What is required: The lines to reproduce from the material below are those from the one containing "How are mitochondria" through the one containing "Frame 1, 0.0 min", both included; write them out exactly and add nothing.

[Start of Attachment]

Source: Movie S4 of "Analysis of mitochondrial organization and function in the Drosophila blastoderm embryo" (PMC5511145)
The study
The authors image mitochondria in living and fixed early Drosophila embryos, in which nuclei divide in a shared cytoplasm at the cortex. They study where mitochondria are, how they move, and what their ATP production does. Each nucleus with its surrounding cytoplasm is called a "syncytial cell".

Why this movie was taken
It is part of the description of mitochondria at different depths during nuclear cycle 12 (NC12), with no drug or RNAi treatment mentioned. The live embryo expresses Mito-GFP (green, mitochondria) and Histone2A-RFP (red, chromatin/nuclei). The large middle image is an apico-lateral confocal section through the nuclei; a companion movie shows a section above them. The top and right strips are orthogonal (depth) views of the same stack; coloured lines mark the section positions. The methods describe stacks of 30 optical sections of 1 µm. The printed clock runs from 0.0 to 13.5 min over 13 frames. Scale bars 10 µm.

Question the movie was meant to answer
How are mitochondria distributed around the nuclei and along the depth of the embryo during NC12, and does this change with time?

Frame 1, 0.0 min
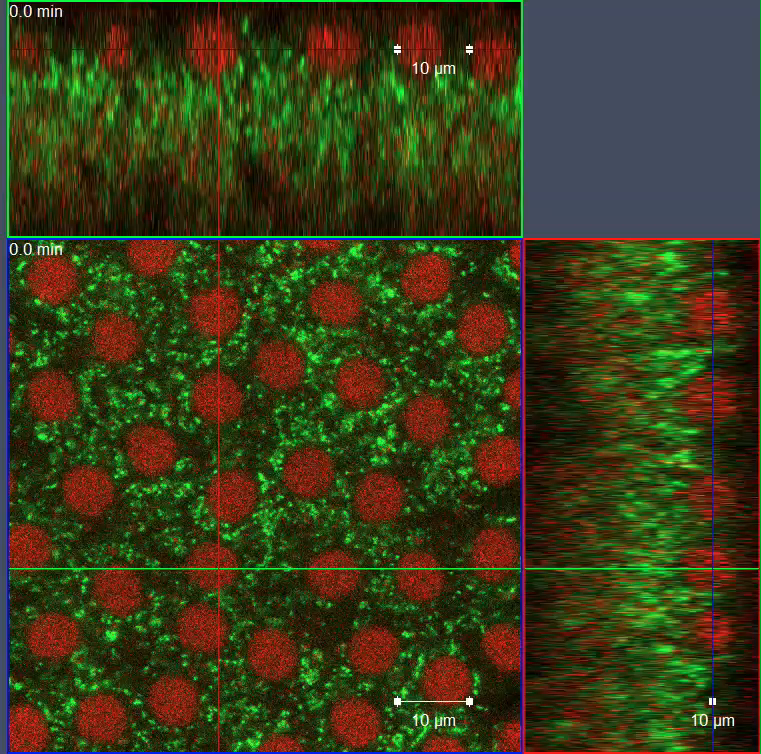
This embryo is a syncytium: nuclei share one cytoplasm beneath the plasma membrane, and each organises its own territory, or "syncytial cell", through centrosomes, microtubules and actin without a complete membrane around it. From other work, centrosomes sit apical to interphase nuclei and microtubules run down past them, giving kinesin and dynein tracks along which to position maternally supplied mitochondria. The movie asks whether that positioning changes, around the nuclei and in depth, as NC12 runs through its short cycle.

The nuclei are now in interphase: Histone2A-RFP fills smooth, round nuclei about 7 µm across, with no condensed chromosomes, and neighbours are all at the same stage, as expected where cell-cycle regulators act through shared cytoplasm. Mito-GFP marks small puncta and short clumps that stay outside the nuclei and fill the cytoplasm between them unevenly, some nuclei having dense clusters alongside and others almost none. In depth, the nuclei lie in a row near the surface while most mitochondria occupy a thick layer starting at about their basal side, with only sparse extensions up between them. So mitochondria are already polarised basally. The fading deeper still may partly reflect light scattered by yolk, so it does not establish where the mitochondrial layer ends.

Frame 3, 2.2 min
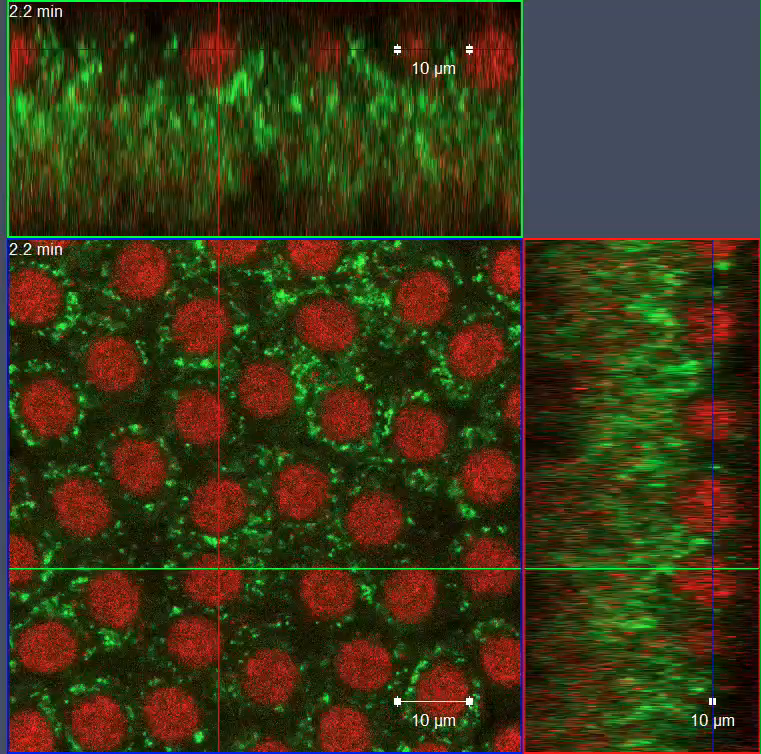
The interphase nuclei are growing while the mitochondria around them sort into separate syncytial territories. Nuclear diameter rises from about 7 to nearly 8 µm with Histone2A-RFP still diffuse, so this is interphase swelling, probably by nuclear import, rather than chromosome condensation.

Over the same two minutes, Mito-GFP thins from the cytoplasm midway between nuclei and remains as clumps and partial rims close to many of them, leaving mitochondria-poor gaps between neighbours. Growing microtubule arrays around each nucleus probably draw mitochondria inward along their tracks, though some may instead have left this plane. Loss is more likely to be redistribution than mitochondrial destruction at this speed, and a small focus shift could contribute.

In depth, the main mitochondrial pool stays basal, with some strands rising beside nuclei, so the basal polarity persists. The nuclei also drift together by 2–3 µm, suggesting bulk movement of the cortex; this alone would not create perinuclear rims.

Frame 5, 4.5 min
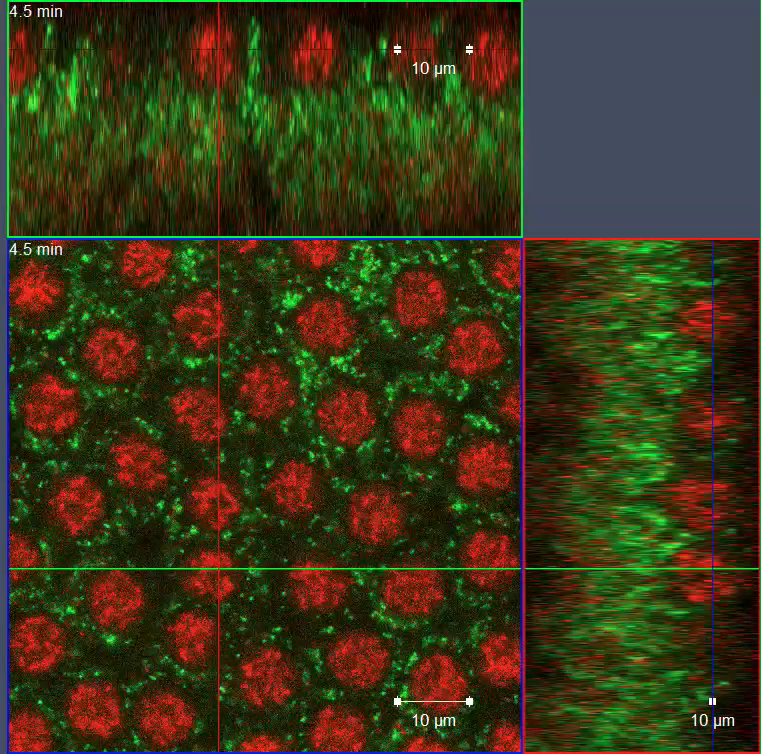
The syncytial nuclei have entered mitotic prophase: Histone2A-RFP, which filled them almost evenly at 2.2 min and was only faintly mottled at 3.4 min, is now resolved into coarse threads and clumps separated by darker nucleoplasm. Condensation has therefore mostly become visible in about a minute, and almost together across the field, as expected if rising Cdk1 activity spreads through shared cytoplasm and drives condensin. Chromatin still fills rounded outlines about 8 µm across, with no metaphase plates, so the chromosomes have not yet congressed.

The perinuclear mitochondrial rims loosen over the same interval. Mito-GFP is now more in scattered small puncta between nuclei, with only some clusters remaining, so the sorting into territories I described earlier was partial and short-lived. Centrosomal microtubule remodelling before spindle assembly may release or shift mitochondria, but microtubules are not labelled here. In depth, the dense pool stays basal, with strands reaching up between nuclei; mitotic entry has not brought a wholesale apical shift.

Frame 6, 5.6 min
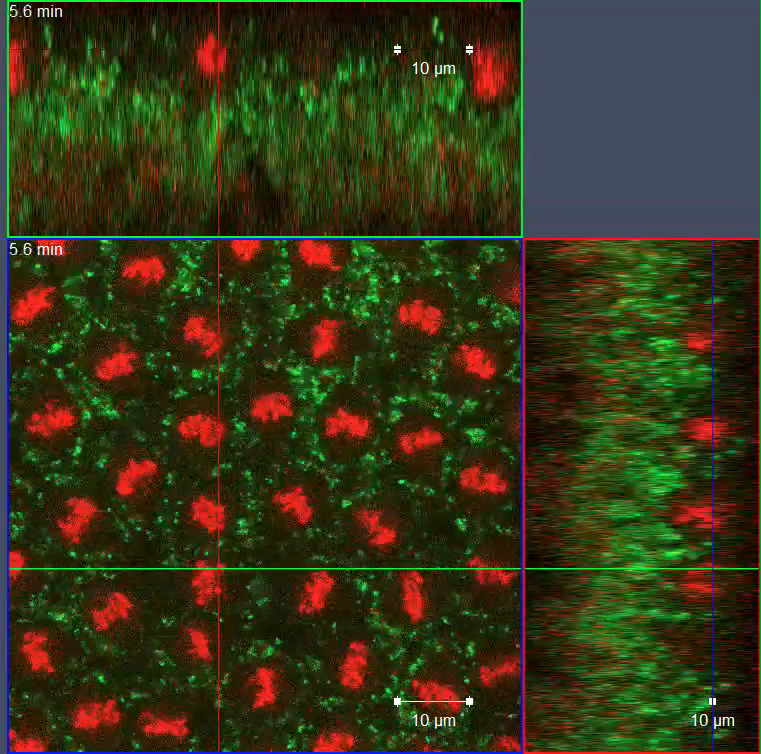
The syncytial nuclei have gone from prophase to late prometaphase or early metaphase in about a minute. The Histone2A-RFP threads that filled 8 µm nuclei are now compact, bent bars roughly 6 by 3 µm, so the chromosomes are congressing, though many plates are still ragged. Because most plates appear edge-on, the spindles must lie largely parallel to the surface, as is known for these cortical divisions. No sister sets have separated.

Mito-GFP does not move into the space the chromatin vacated: mitochondria-poor zones persist around the plates. In fly embryos, mitosis is semi-closed, and membranes surrounding the spindle probably help exclude organelles. Outside these zones, mitochondria are spread more evenly as small puncta, though some clusters persist, extending the loosening seen in prophase. In depth, the main pool stays basal. A tall apical strand has gone from one depth section, but puncta remain apically elsewhere, and this could be local movement out of that section rather than general retreat.

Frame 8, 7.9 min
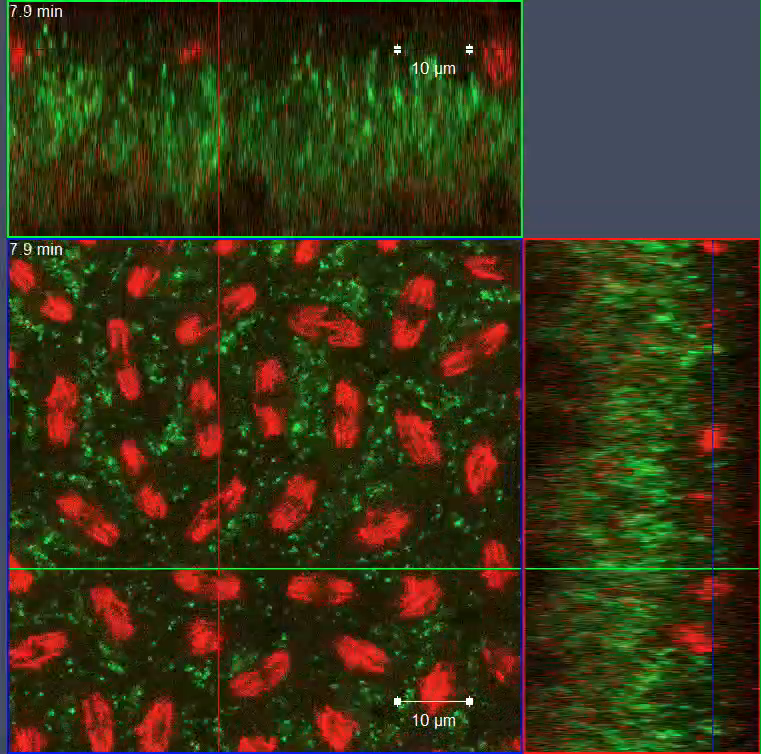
The syncytial spindles are now in anaphase. Chromosomes were still compact, ragged plates at 6.7 min, so sister chromatids separated within the following 1.2 min, probably as APC/C activation released separase to cut cohesin. Histone2A-RFP now shows paired masses, the furthest apart by about 6–9 µm, some still joined by trailing chromosome arms. Others form hollow ellipses whose sister sets have barely parted. The more separated pairs cluster on one side of the field, so anaphase is nearly but not perfectly synchronous, consistent with a mitotic wave crossing shared cytoplasm.

Mitochondria do not follow the chromosomes: Mito-GFP puncta and clusters remain between spindles and are largely absent from the space opening between sister sets. This supports continued exclusion from the spindle, whether by its membranes or by dense microtubules, neither labelled here. In depth, the main mitochondrial pool remains basal to the chromosomes, so segregation proceeds without a large vertical redistribution. Chromatin shrinking in some depth sections probably reflects sisters moving out of those planes.

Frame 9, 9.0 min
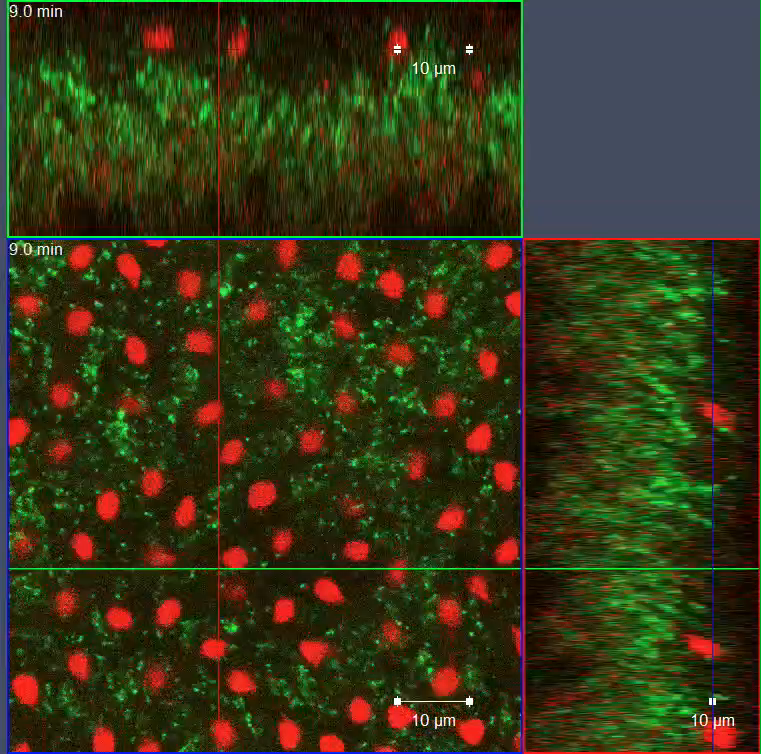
The embryo has completed chromosome segregation and reached telophase: each paired mass at 7.9 min has resolved into separate, compact chromatin bodies, 3–4 µm across, with no trailing arms. The field now holds nearly twice as many bodies. Carrying the anaphase spindle axes forward puts sisters about 9–10 µm apart, so spindle elongation has spaced them almost like unrelated neighbours. The spread of anaphase stages has also closed.

The whole cortical array is also moving: spindles and mitochondria have shifted together by about 6 µm, toward the side of the field where anaphase was more advanced. In other work, nuclei move toward the poles after anaphase onset, with newly formed actomyosin borders proposed to pull tissue away from the wavefront (PMC8641897); that probably happens here.

Mito-GFP therefore lies over former spindle positions mainly because the cortex has moved. Between identifiable sisters, mitochondria remain sparse, while cytoplasm between non-sisters is richer, so the spindle midzone probably still excludes them. The chromatin bodies lie about 1 µm nearer the surface on average, but most mitochondria remain basal to them.

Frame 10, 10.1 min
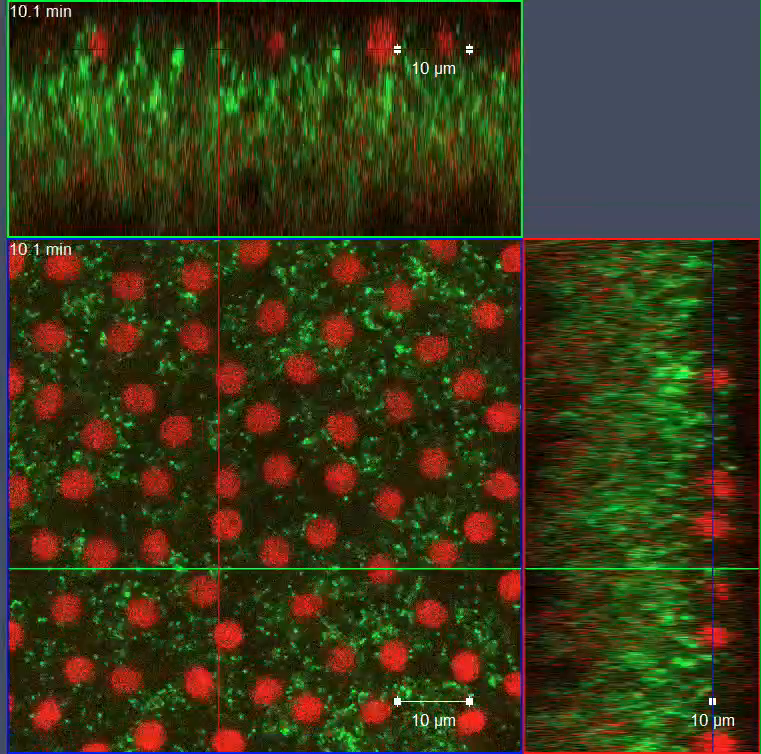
The embryo has left mitosis, and its daughter nuclei are now in early NC13 interphase. Histone2A-RFP has changed from compact, angular bodies into dimmer, grainy discs about 4–5 µm across, so chromatin is decondensing and nuclei are rounding within about a minute. Falling Cdk1 activity probably allows envelope reassembly and nuclear import, which drive this swelling. A few nuclei toward one corner, on the side where anaphase lagged, remain brighter and more compact, suggesting that mitotic exit is slightly staggered.

The cortical movement seen in telophase has sped up: nuclei travel together by about 9 µm in this minute, making about 15 µm since anaphase, still toward the side that divided first. The mitochondria go with them, so they ride in the same moving cytoplasm.

Mito-GFP remains patchy, and the patchiness has a pattern: gaps between sister nuclei are still dark, while cytoplasm between non-sister neighbours holds several times more mitochondria. Persisting midzone material, or slow lateral spread of mitochondria, could keep these gaps empty. In depth, the nuclei again share a level, and the apical edge of the mitochondrial layer lies about 1 µm nearer the surface than in anaphase, as the nuclei do, so the main pool stays basal to them.

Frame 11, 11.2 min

[End of Attachment]

Your solution:
How are mitochondria distributed around the nuclei and along the depth of the embryo during NC12, and does this change with time?

Frame 1, 0.0 min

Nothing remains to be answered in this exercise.